İsrail Başbakanı Benjamin Netanyahu’nun Gazze’deki insani duruma ilişkin yaptığı “Gazze’de kimse açlıktan ölmüyor” açıklaması, bölgede yaşanan insanlık dramını gözler önüne serdi. Bu sözler, birçok insani kuruluşun ve tanıkların ifadeleriyle çelişiyor. Bu haber, Netanyahu'nun açıklamalarının arka planını detaylı bir şekilde inceleyerek, Gazze'deki gerçek durumu ortaya koymayı amaçlıyor.
Birleşmiş Milletler (BM) ve birçok insani yardım kuruluşunun raporlarına göre, Gazze'deki gıda durumu alarm veriyor. 2023 yılı itibarıyla bölgedeki insanların %80'inden fazlası insani yardıma muhtaç durumda. Gazze'ye uygulanan ablukalar, ekonomik sıkıntılar ve son yıllarda artan çatışmalar, burada yaşayan insanların yaşam standartlarını derinden etkiledi. BM’deki Gıda ve Tarım Örgütü (FAO) ve UNICEF, bölgedeki gıda güvenliğinin kritik seviyelere ulaştığını belirtiyor. Özellikle çocuklar ve yaşlılar, açlık ve yetersiz beslenme nedeniyle büyük tehdit altındalar.
Son yapılan bir araştırmaya göre, Gazze’deki çocukların %50’si yetersiz beslenme sorunuyla karşı karşıya. Çocukların büyüme ve gelişim süreçlerinin olumsuz etkilendiği bu dönemde, onların sağlıklı bir geleceğe sahip olmaları her zamankinden daha zor hale geliyor. Ekonomik zorluklardan ötürü aileler, temel gıda maddelerine ulaşmakta zorlanıyor, ve bu da açlık oranlarını artırıyor.
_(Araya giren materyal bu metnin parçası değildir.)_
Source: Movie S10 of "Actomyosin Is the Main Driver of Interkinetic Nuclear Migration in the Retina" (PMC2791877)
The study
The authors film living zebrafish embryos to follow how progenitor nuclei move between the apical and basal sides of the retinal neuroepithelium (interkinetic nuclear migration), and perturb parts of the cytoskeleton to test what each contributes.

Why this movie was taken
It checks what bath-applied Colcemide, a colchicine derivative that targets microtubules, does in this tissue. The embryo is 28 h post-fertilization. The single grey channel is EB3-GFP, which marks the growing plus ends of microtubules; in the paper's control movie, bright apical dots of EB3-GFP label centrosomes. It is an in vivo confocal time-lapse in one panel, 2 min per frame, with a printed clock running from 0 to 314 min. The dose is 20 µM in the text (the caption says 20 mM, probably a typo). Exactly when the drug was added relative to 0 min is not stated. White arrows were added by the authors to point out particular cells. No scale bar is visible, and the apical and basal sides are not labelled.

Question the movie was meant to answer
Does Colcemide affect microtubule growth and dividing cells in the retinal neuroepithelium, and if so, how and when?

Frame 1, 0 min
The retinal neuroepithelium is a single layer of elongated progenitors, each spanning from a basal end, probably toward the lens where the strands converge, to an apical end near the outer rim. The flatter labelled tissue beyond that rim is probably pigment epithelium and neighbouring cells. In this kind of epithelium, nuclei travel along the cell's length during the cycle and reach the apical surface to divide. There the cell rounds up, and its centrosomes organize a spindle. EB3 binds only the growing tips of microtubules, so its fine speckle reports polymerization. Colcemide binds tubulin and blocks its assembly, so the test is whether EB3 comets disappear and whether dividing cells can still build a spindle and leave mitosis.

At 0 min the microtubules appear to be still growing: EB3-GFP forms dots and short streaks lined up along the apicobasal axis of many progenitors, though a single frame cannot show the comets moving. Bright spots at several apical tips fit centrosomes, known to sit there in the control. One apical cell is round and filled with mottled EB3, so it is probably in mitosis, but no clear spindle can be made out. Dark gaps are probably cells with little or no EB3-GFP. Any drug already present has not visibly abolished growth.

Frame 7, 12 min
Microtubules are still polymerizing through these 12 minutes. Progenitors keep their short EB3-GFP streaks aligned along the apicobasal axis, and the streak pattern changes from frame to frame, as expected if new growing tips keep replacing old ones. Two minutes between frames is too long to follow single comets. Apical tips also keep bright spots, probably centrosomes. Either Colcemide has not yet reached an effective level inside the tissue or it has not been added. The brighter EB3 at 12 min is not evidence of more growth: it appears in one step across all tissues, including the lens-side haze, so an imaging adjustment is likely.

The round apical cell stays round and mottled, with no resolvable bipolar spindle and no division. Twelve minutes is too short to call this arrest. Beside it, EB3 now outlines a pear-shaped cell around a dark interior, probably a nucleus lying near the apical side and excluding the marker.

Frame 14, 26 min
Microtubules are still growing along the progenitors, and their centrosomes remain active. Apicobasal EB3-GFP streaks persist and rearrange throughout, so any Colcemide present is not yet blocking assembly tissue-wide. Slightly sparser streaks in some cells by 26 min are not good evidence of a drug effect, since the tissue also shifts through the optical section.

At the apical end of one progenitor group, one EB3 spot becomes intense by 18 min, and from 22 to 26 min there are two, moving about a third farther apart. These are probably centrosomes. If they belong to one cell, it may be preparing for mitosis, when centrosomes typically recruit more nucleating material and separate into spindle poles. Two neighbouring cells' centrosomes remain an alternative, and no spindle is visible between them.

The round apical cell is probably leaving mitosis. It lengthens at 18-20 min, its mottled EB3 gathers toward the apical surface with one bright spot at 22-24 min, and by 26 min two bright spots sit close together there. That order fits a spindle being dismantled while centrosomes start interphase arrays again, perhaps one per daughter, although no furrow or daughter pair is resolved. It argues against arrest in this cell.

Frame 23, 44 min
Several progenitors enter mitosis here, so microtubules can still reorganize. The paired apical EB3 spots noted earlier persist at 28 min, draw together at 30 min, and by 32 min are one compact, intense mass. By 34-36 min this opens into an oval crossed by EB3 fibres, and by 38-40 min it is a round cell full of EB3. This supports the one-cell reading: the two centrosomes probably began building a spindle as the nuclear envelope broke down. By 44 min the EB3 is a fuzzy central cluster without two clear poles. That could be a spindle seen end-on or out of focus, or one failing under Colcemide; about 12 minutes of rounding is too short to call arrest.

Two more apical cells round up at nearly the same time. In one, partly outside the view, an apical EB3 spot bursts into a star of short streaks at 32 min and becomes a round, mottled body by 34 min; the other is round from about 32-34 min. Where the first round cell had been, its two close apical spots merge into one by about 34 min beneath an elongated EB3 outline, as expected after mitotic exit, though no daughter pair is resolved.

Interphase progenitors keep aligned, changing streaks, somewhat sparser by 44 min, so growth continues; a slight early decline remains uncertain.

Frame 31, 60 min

Gazze'deki gerçekleri yansıtan birçok tanık ifadesi, insani krizin boyutlarını gözler önüne seriyor. Şehirde yaşayan halk, her gün temel ihtiyaçlarını karşılamakta büyük zorluklarla karşı karşıya kalıyor. Birçok aile, günlük gıda masraflarını karşılamakta zorlandıklarını ve çoğu zaman aç kaldıklarını paylaşıyor. Bir Gazze sakini olan Fatma, “Çocuklarıma daha iyi bir yaşam sunmak istiyorum ama bazen bir ekmek parası bile bulamıyorum,” diyerek durumu özetliyor.
Başka bir tanık olan Ali, marketlerdeki fiyatların sürekli yükseldiğini ve insanların temel ihtiyaç maddelerini almakta güçlük çektiğini belirtiyor. “Geçen yıl bir kilogram pirinç 5 şekeleydi, şimdi 15 şekeli. Ne alacağımızı bilemiyoruz,” diye konuşan Ali, ablukaların ve ekonomik krizlerin yarattığı zor koşullara dikkat çekiyor. Bu ifadeler, Netanyahu’nun açlık iddialarına ne kadar uzak bir perspektiften baktığını gösteriyor.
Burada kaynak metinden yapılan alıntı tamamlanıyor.